初一我要吃元宵

来源:北京晚报
2015-02-23 14:09:18

  我们经历过的很多事情,跟如今的孩子,那是怎么也解释不清楚的。比如我跟他们说,我小时候,要想在正月十五之外的日子随时吃上元宵,几乎等于痴心妄想。一众少男少女——我的3岁、15岁、19岁以及23岁的侄子、侄女、女儿们,眼睛瞪得溜圆:不会吧!您买不到现摇出来的,超市里买包速冻汤圆总可以的;再不济,您买包江米粉,回家和成面,弄点芝麻花生加上糖,自己包几个不就得了?要是您口味特别,弄点咸的、咸甜的、辣的、麻婆的,比如咸菜、叉烧肉、辣椒、胡椒粉搁里面,也随您的便啊……我跟他们说那个时候没有超市,不懂速冻,几乎找不到江米粉,芝麻花生鲜有储备……这对话就没法进行下去了。

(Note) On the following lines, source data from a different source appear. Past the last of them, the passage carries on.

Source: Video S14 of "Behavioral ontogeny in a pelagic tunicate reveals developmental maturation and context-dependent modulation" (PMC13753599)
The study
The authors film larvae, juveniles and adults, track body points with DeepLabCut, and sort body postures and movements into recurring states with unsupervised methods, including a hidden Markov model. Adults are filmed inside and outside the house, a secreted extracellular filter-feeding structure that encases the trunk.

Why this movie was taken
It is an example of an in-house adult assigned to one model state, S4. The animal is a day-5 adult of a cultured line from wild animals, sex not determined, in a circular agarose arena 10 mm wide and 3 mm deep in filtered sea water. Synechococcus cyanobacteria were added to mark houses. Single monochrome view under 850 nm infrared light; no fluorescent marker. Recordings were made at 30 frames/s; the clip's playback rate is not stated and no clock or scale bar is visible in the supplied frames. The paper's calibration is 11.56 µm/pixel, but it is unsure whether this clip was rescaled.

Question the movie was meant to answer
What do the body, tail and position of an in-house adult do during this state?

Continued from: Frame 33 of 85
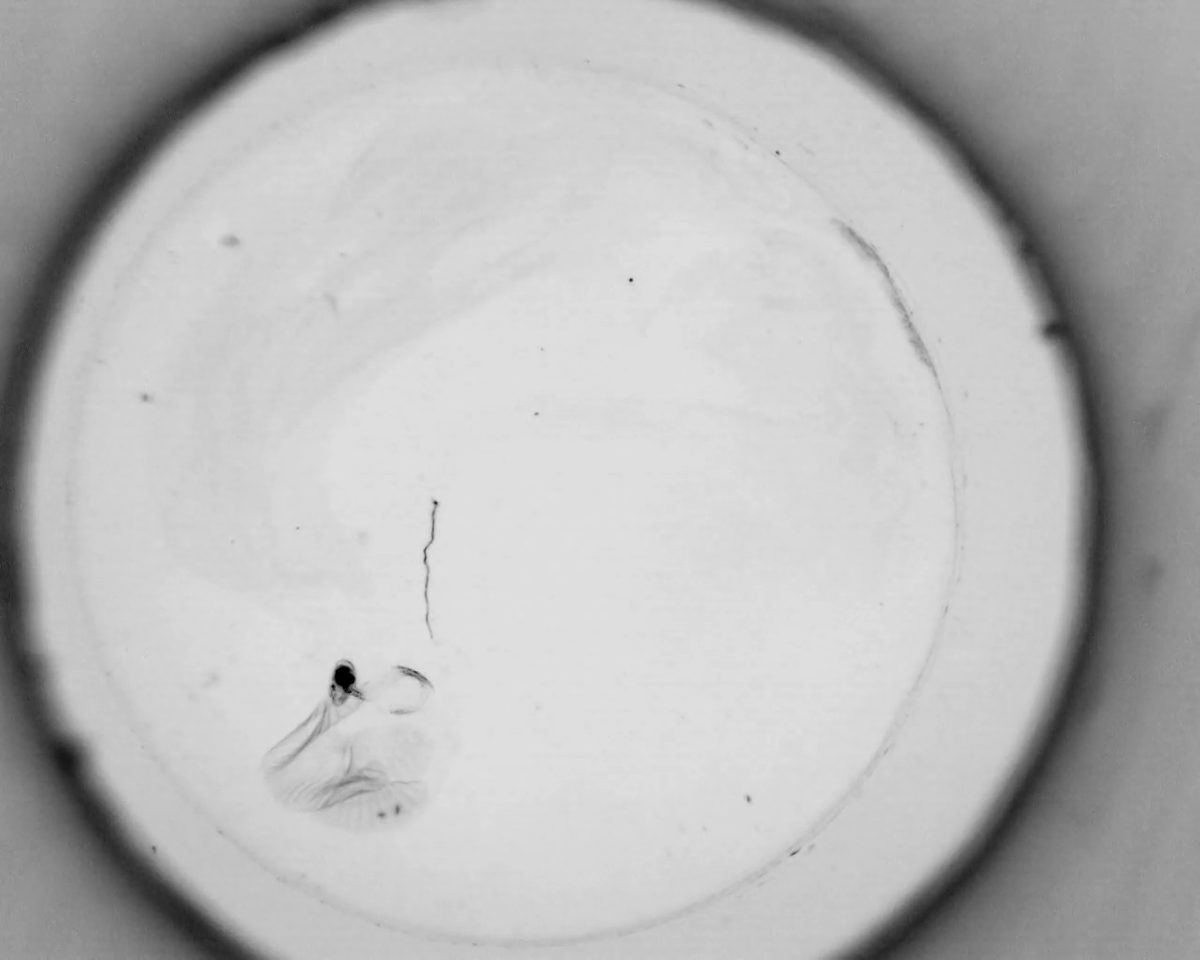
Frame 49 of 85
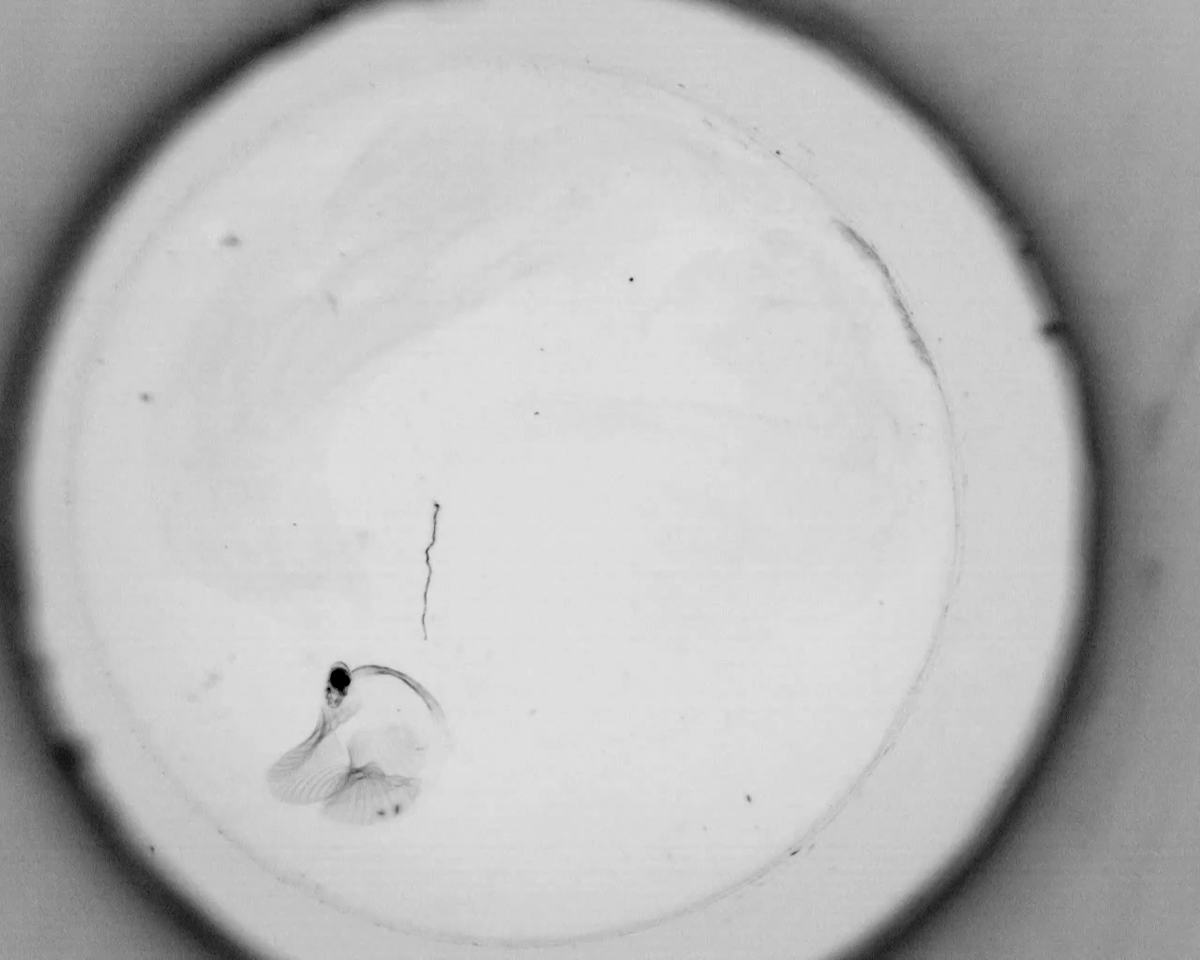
The animal has stopped pumping and its filters have partly collapsed. The bend that had just begun beside the pharynx did not travel on: within a frame the tail base swung back to the gut side, and within three or four frames the whole tail settled into one smooth arc over the filters. It has held this shape for more than two beat cycles, so this is an arrest, not a stroke reversal. Either sustained tone in the muscle on the inner side of the curve or passive stiffness of the notochord could hold the arc.

The water responds at once. The free particle that had been creeping toward the animal halts as the beat stops, then from about frame 40 moves slowly back; particles farther away stall or slow. This is the best evidence here that the beat moved water and that some now leaks back. In *O. dioica* filmed with tracer particles, flow likewise stops at an arrest and reverses once the tail leaves its seal in the tail chamber, depressurising the house (PMC10688231).

The filters lose shape more slowly: the spread strands near the mouth draw into one narrow cord, and the ribbed bands pinch at their centre into pleated fans. Elastic mesh no longer held open by pressure would do this. The trunk stepped about 45 µm toward the filters as the beat stopped, then began to creep back. Such arrests, followed by reinflation, are thought to loosen trapped particles and pass them toward the mouth.

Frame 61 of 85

  跟孩子们说不下去,跟同龄人说。我和我哥他们都记得当年的情景!据我小哥回忆,上个世纪(好遥远的样子吧?)80年代初,刚读初中的我大约是进入了所谓叛逆期,动不动提些无理要求,得不到满足就发脾气,爸爸妈妈经常很无奈,俩哥哥则抓住机会对我一通贬斥,而暗地里,他们都会去尽力帮我想辙。

  那年大年初一,守岁之后睡足了觉已近中午,刚洗漱完就听见爸爸招呼吃饺子,除夕的团圆饭吃得太多,这时候好像还堵在胃里,怎么又要吃饭?我走到餐桌前看了一眼,没好气地说:吃饺子?真俗气!只是因为不想吃,却要弄出个不可一世的理由。妈妈明显带着玩笑的口气接我的话:的确俗气啊,不过,初一吃饺子,是风俗。是风俗就得吃?我偏不!我要吃元宵。离元宵节(即正月十五)还有十几天呢,怎么可能有元宵吃……这就是搞僵的节奏了,爸妈说没卖的,俩哥在一边奚落我想法奇特,我则铁嘴钢牙不松口,咬定吃不到元宵不罢休。一直熬过爸妈和哥哥们出门给亲朋拜年回到家吃过晚饭,我水米没打一下牙还坚持着要吃元宵呢。灯亮起,窗外年初一狂欢的鞭炮声(那会儿没有禁放令)已经稀疏,家人轮番凑到我面前“勾”我的涎水,其实肚子已经叫唤半天,可我依旧摆出视死如归的姿态,一次次忍着饿拒绝。咱话都说出去了,妥协吗?那不是咱的个性!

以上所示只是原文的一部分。